Marx dice que, en un mundo donde los mercados existen y el intercambio de mercado domina la vida económica, sería verdaderamente extraño que no hubiera ninguna categoría que nos permitiera pensar, hablar y actuar en relación con él. En ese sentido, todas las categorías económicas—burguesas o marxistas— expresan relaciones sociales existentes. Pero creo que también se desprende del argumento que las relaciones de mercado no se representan siempre por las mismas categorías de pensamiento.

No hay ninguna relación fija e inmutable entre lo que es el mercado y la manera como es interpretado dentro de un marco ideológico o explicativo.

El análisis ya no se organiza alrededor de la distinción entre lo “real” y lo “falso”. Los efectos de la ideología, que ocultan y mistifican, ya no se perciben como el producto de un engaño o una ilusión mágica. Ni se atribuyen simplemente a la falsa conciencia, en la cual nuestros pobres proletarios ignorantes y no teóricos están confinados para siempre. Las relaciones en las que existen las personas son las “relaciones reales”, y las categorías y conceptos que usan las ayudan a entenderlas y a articularlas en sus mentes. Pero —y aquí podemos estar en un camino contrario al que se asocia usualmente con el “materialismo”— las relaciones económicas no pueden por sí solas prescribir una manera única, fija e inmutable de conceptualizarlas.
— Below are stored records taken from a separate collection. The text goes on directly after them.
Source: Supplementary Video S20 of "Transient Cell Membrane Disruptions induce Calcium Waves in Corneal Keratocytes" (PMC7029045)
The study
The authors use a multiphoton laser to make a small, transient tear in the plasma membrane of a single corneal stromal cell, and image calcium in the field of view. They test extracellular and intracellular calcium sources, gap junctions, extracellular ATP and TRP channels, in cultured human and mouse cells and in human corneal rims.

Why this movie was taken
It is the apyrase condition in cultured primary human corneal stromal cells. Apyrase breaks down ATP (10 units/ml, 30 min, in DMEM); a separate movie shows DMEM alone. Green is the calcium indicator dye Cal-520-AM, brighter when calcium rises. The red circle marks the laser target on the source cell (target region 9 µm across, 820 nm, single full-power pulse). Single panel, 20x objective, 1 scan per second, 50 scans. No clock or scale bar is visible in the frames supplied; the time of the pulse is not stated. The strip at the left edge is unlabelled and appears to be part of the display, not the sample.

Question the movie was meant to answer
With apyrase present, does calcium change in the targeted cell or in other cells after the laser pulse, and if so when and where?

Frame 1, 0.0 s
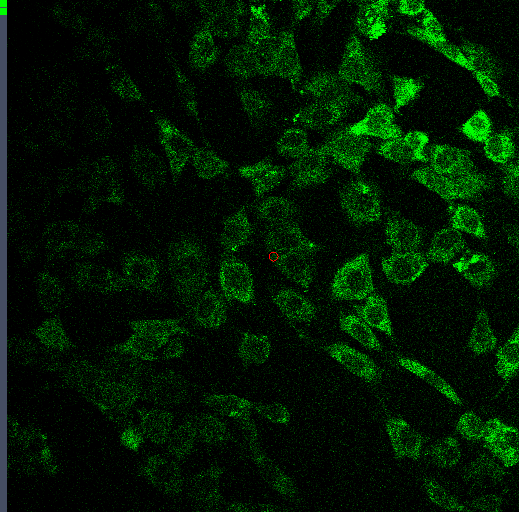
These corneal stromal cells, which maintain the collagen matrix of the cornea in life, are growing here as a loose culture of polygonal and spindle-shaped cells, many touching neighbours. Resting cells generally hold cytosolic calcium near 100 nM, about ten-thousandfold below the medium, by pumping it out or into the endoplasmic reticulum. A membrane tear lets calcium rush down that gradient and lets ATP leak out. In many cell types, that ATP binds P2 receptors on neighbours: P2Y receptors release stored calcium through IP3, and P2X channels admit it from outside. Gap junctions offer a second route between touching cells. Apyrase should degrade ATP outside the cells, so the test is whether a wound signal still arises and spreads without it.

The culture looks unstimulated: Cal-520 is dim in the cells around the target, and no bright cell or ring of cells centres on it. The target sits at the margin of a faint cell, so a rise there should stand out. Several cells farther away are brighter, but a single frame cannot separate higher calcium from more dye, thicker rounded cell bodies or uneven focus. Many cells show a dimmer centre, probably the nucleus, surrounded by brighter cytoplasm. Each cell's own later change will therefore be the useful measure.

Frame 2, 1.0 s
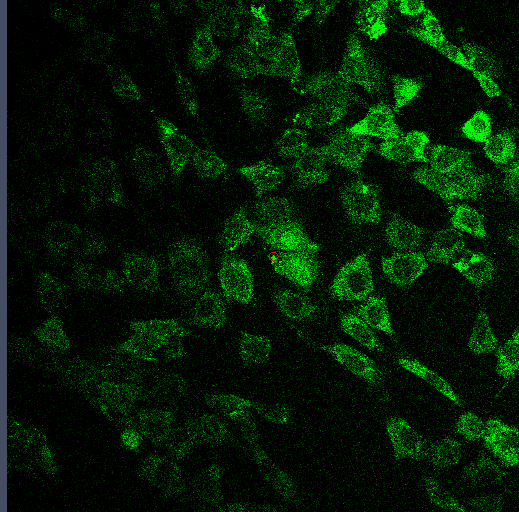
The wound has been made: calcium has risen in the cell at the target and in the body pressed against it, so apyrase does not block the initial response. Cal-520 brightens more than threefold through both within one scan, and a compact bright spot appears inside the target. That spot could be local calcium at the tear or laser-altered material. Calcium probably enters through the tear, perhaps amplified by store release. The dim centres have filled in, with the upper body brightest there, as expected if calcium passes through nuclear pores.

A thin darker seam suggests two touching cells, although one cell with two lobes is possible. If they are two, gap junctions, ATP or direct laser damage to both could explain the joint rise; one scan per second cannot order them.

The alarm has already left the pair. Cal-520 is up by about a third in the cell across the narrow gap from the target and in the cell to the side, with both dim centres filling. The first has no visible contact with the wounded cell, so ATP that crossed the gap before apyrase destroyed it is a real possibility, as are fine processes too thin to see. The faint cell just above the pair, although it touches the upper body, shows no clear rise yet.

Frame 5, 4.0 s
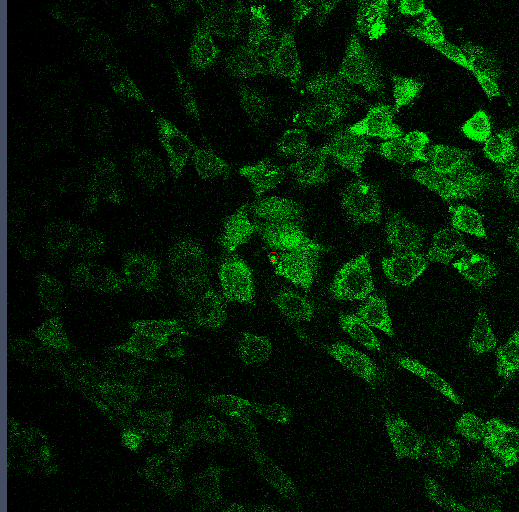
The calcium response now takes in the cell just above the pair, while the two neighbours that began first keep climbing. Cal-520 in the cell above jumps between 2 and 3 s and has about doubled by 4 s. The cell to its side also reaches more than twice its starting level, through a steady climb rather than a jump. The cell across the gap has risen by about 70%, and its nucleus is no longer dimmer than its cytoplasm. The cell below the pair and those farther to the side show no clear rise, so the spread is selective.

The order does not simply follow visible contact: the cell above touches the upper body yet lags one to two scans behind the cell across the gap. A lag of that size suits IP3 or calcium crossing gap junctions, with store release in the recipient. ATP diffusing across a narrow gap would better suit the early responder, so both routes may be in use; timing alone cannot decide.

The wounded pair is starting to part. The upper body holds its peak, while Cal-520 over the targeted cell's nucleus has already lost about a third of its rise since 1 s, whether through falling calcium or escaping dye.

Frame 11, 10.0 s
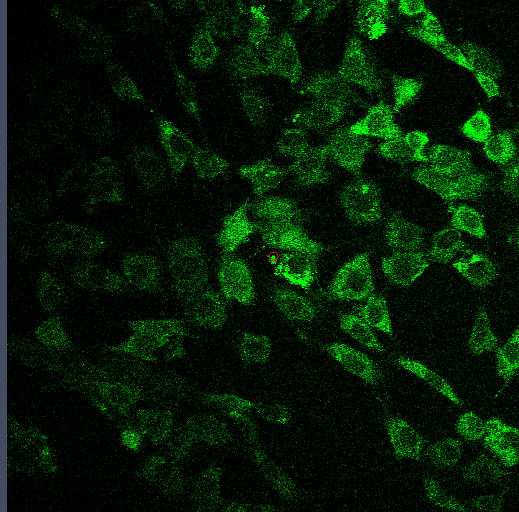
The targeted cell is now behaving differently from the body pressed against it, which supports the reading that they are two cells. Its diffuse Cal-520 signal keeps falling, and over the nucleus less than a third of the rise remains. From about 5 s, bright granules build along its margin from near the target to the far end. The upper body stays diffusely bright, fading slowly. Calcium may be falling as the wounded cell pumps it out and organelles take it up; mitochondria, ER or lysosomes holding some dye would then brighten. Dye leaking through an unsealed tear could equally dim the cytosol and nucleus, but would not by itself brighten the granules. Cal-520 alone cannot show resealing.

A slower response begins in the cell just below the targeted cell. From about 6 to 9 s its Cal-520 signal creeps up, nearly 20% above rest by 10 s, with its dim nucleus starting to fill. The nearest edge of a triangular cell farther along on that side may be rising too. This ramp differs from the abrupt rises in the first neighbours, as if a weaker or slower messenger reaches these cells. The cell beside the pair brightens further to about three times its resting level, the cell above levels off, and the cell across the gap has passed its peak. Farther cells show no change, so recruitment continues only close to the wound.

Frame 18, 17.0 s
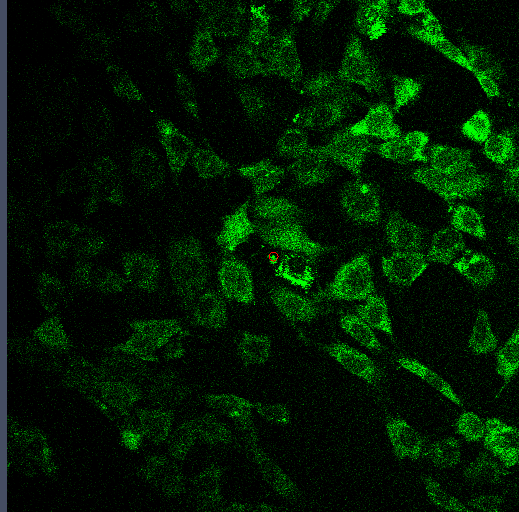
The wound signal is still recruiting cells, slowly, while the earliest responders recover. The cell below the targeted cell has climbed to nearly 50% above rest, and its nucleus, dark at the start, has more than doubled in brightness. The triangular cell farther along follows: the edge facing the wound brightens first and its nucleus is now filling. More distant cells keep dim nuclei and steady brightness, so this is calcium in these two cells and not a focus shift. A messenger passed on from cell to cell through gap junctions, or a low level of nucleotide persisting near the wound, could give such a slow climb.

The targeted cell has lost most of its diffuse signal. Its nucleus is back to about its own brightness before the wound, so pumping alone could still explain the fall, although dye escaping through the tear is possible. The granules stay bright and form a partial ring around it. The compact spot in the target persists, which fits laser-altered material better than a brief calcium influx.

The upper body and the cell above it fade slightly but stay diffusely raised. The cell beside them has reached a plateau about three times its resting level. In the cell across the gap, about half the rise has gone and the dim centre is starting to reappear, so its calcium is falling.

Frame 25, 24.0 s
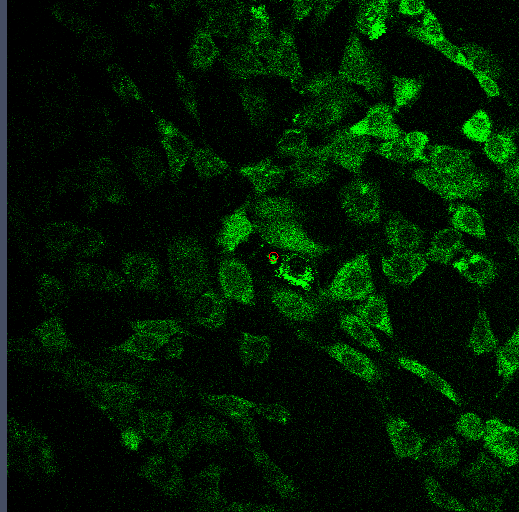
The slow, second group of cells keeps responding as the first group recovers. The cell below the targeted cell is now nearly 60% above rest and its nucleus has almost caught up with its cytoplasm. The triangular cell is about a quarter above rest, with its nucleus still filling. Neither spikes; both ramp, so calcium entry or release in them only slightly exceeds removal. This is a gradual outward spread on the side away from the first neighbours, without a regenerative wave.

The first neighbours differ in how they recover. The cell across the gap has lost about 70% of its rise, and the cell above nearly half. The upper body has lost about a quarter, and the cell beside them is only just leaving its plateau. Calcium has stayed up for about 20 s in that last cell, longer than one short burst of store release would easily explain. Continued IP3 signalling or store-operated entry could sustain it, but the dye cannot tell them apart.

The targeted cell's nucleus has slipped to or slightly below its level before the wound while the granules stay bright, which begins to favour lost dye over pumping alone. The upper body has kept its diffuse dye despite touching this cell, so it probably was not torn open itself. Any gap junctions between them may also have closed, as high calcium promotes in other cells.

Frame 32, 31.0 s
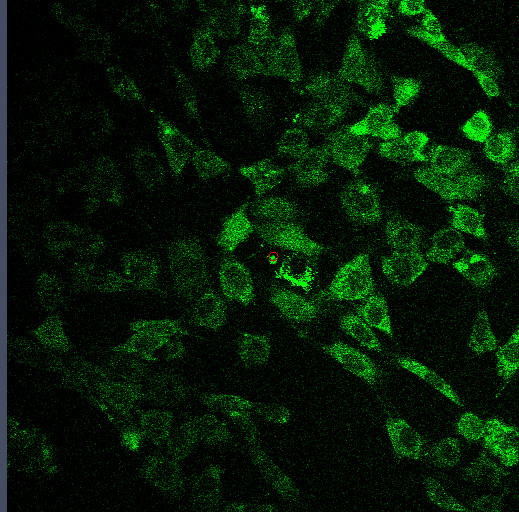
The system is not yet steady: early responders are falling while late responders are still creeping up. The cell across the gap has shed about 80% of its rise and regained its dim centre, and the cell above about half. The upper body and the cell beside them are declining more slowly from higher levels, so their entry or release still nearly balances the pumps. None fires a second spike, unlike the repeated spikes seen in some IP3-driven responses.

The cell below is now about two thirds above rest and its nucleus no longer stands out as dim. The triangular cell is about a third above rest. Their climb is flattening, as expected when removal catches up with entry or release. Beyond them, single cells change little or not at all, apart from a slight field-wide drift far smaller than these rises, so the response with apyrase stays within roughly 90 micrometres of the target.

In the targeted cell the nucleus is now darker than before the wound, while the granules hold their brightness and position. Falling calcium should not take it below rest, so dye loss from cytosol and nucleus is the likelier cause. Its darkness then no longer reports low calcium, and Cal-520 cannot show whether this cell is recovering or dying. The granules are not visibly unloading calcium or losing dye.

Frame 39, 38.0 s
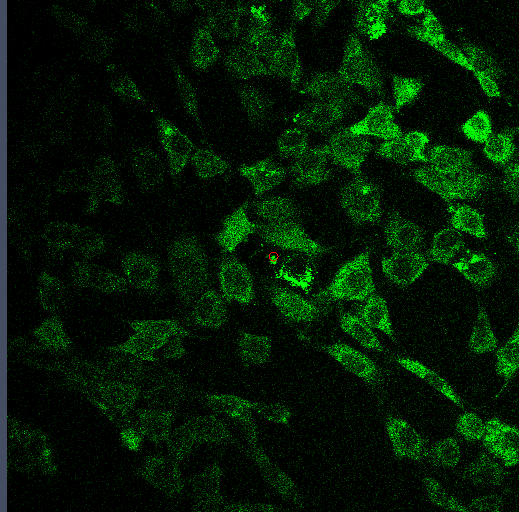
The response is winding down in the first neighbours and levelling off in the late ones. The upper body has now lost nearly half of its rise and the cell above about 70%, while the cell across the gap is practically back at rest with a dim nucleus again. The cell beside them stays brightest, at more than twice its resting level, and its nucleus has not reappeared as a dim centre. Cells that never responded keep their brightness over the same period, so bleaching cannot explain these declines; calcium is being cleared, at a different pace in each cell. The slowest cells probably still have entry or release nearly matching their pumps.

The cell below the targeted cell and the triangular cell hold about two thirds and one third above rest, with filled or partly filled nuclei, and climb little further. No additional cell joins them.

The targeted cell still has a dark nucleus and a crescent of bright granules, with no diffuse signal returning. Dye lost from the cytosol cannot come back even if the membrane has since resealed, so this persistence says little about repair. The granules' stable arrangement shows that the cell remnant is not visibly breaking up on this timescale, but not that the cell will survive.

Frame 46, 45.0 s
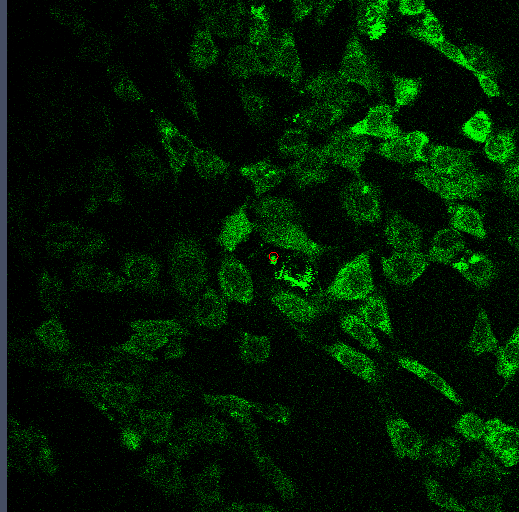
At 45 s the late responders hold their plateau while the first ones continue to recover, so with apyrase present the wound signal has recruited only cells within roughly 90 micrometres of the target. The cell below stays about 70% above rest, its nucleus now as bright as or brighter than its cytoplasm, and the triangular cell stays a little over a third above rest. Neither has begun to fall. The upper body has lost about half its rise, and the cell above it most of its own. The cell across the gap is at rest, and the cell beside them still holds about two thirds of its rise with no dim nucleus returning. Calcium has therefore outlasted the pulse by more than 40 s in some neighbours but not in all, without oscillating. Distant cells keep the same dim nuclei and brightness.

The targeted cell's nucleus stays dark and its crescent keeps nearly the same pattern, with only slow rearrangement. Short threads and granules cannot be told apart reliably at this resolution, so mitochondria that kept dye and took up calcium remain only one candidate; ER or lysosomes are others, and a marker would be needed. The movie shows that extracellular ATP degradation does not abolish local spread; alone, it cannot show whether the range is shortened.

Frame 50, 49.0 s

Puede ser “expresada” dentro de diferentes discursos ideológicos

Decir que un discurso teórico nos permite entender una relación concreta adecuadamente “en el pensamiento” significa que el discurso nos proporciona un entendimiento más completo de todas las relaciones distintas que componen esa relación, así como de las muchas determinaciones [determinations] que forman sus condiciones de existencia. Significa que nuestro entendimiento, antes que una abstracción superficial y unilateral, es concreto y total. Las explicaciones unilaterales, que son explicaciones del tipo parcial, parte por la totalidad, y que sólo nos permiten abstraer un elemento (el mercado, por ejemplo) y explicarlo, son inadecuadas precisamente por esos motivos. Sólo por esa razón pueden ser consideradas “falsas”. Aunque, en sentido estricto, el término es engañoso si lo que tenemos en mente es alguna distinción simple, de todo o nada, entre lo Verdadero y lo Falso, o entre la Ciencia y la Ideología. Afortunada o desafortunadamente, las explicaciones sociales rara vez caen en casillas tan ordenadas.

Las categorías ideológicas que están en uso nos posicionan en relación con la descripción del proceso tal como es retratado en el discurso. Todas estas inscripciones tienen efectos que son reales. Logran causar una diferencia material, pues la manera en que actuamos en ciertas situaciones depende de cuáles son nuestras definiciones de la situación.

Laclau ha demostrado definitivamente la naturaleza insostenible de la proposición de que las clases, como tales, son los sujetos de ideologías de clase fijas y atribuidas. También ha desmantelado la proposición de que ideas y conceptos particulares “pertenecen” exclusivamente a una clase en particular. Ha demostrado, con efectos considerables, que ninguna formación social corresponde a esta imagen de ideologías de clase atribuidas. Asimismo, ha argumentado convincentemente que la noción de ideas particulares fijadas permanentemente a una clase particular es antitética con lo que sabemos ahora acerca de la naturaleza del lenguaje y del discurso.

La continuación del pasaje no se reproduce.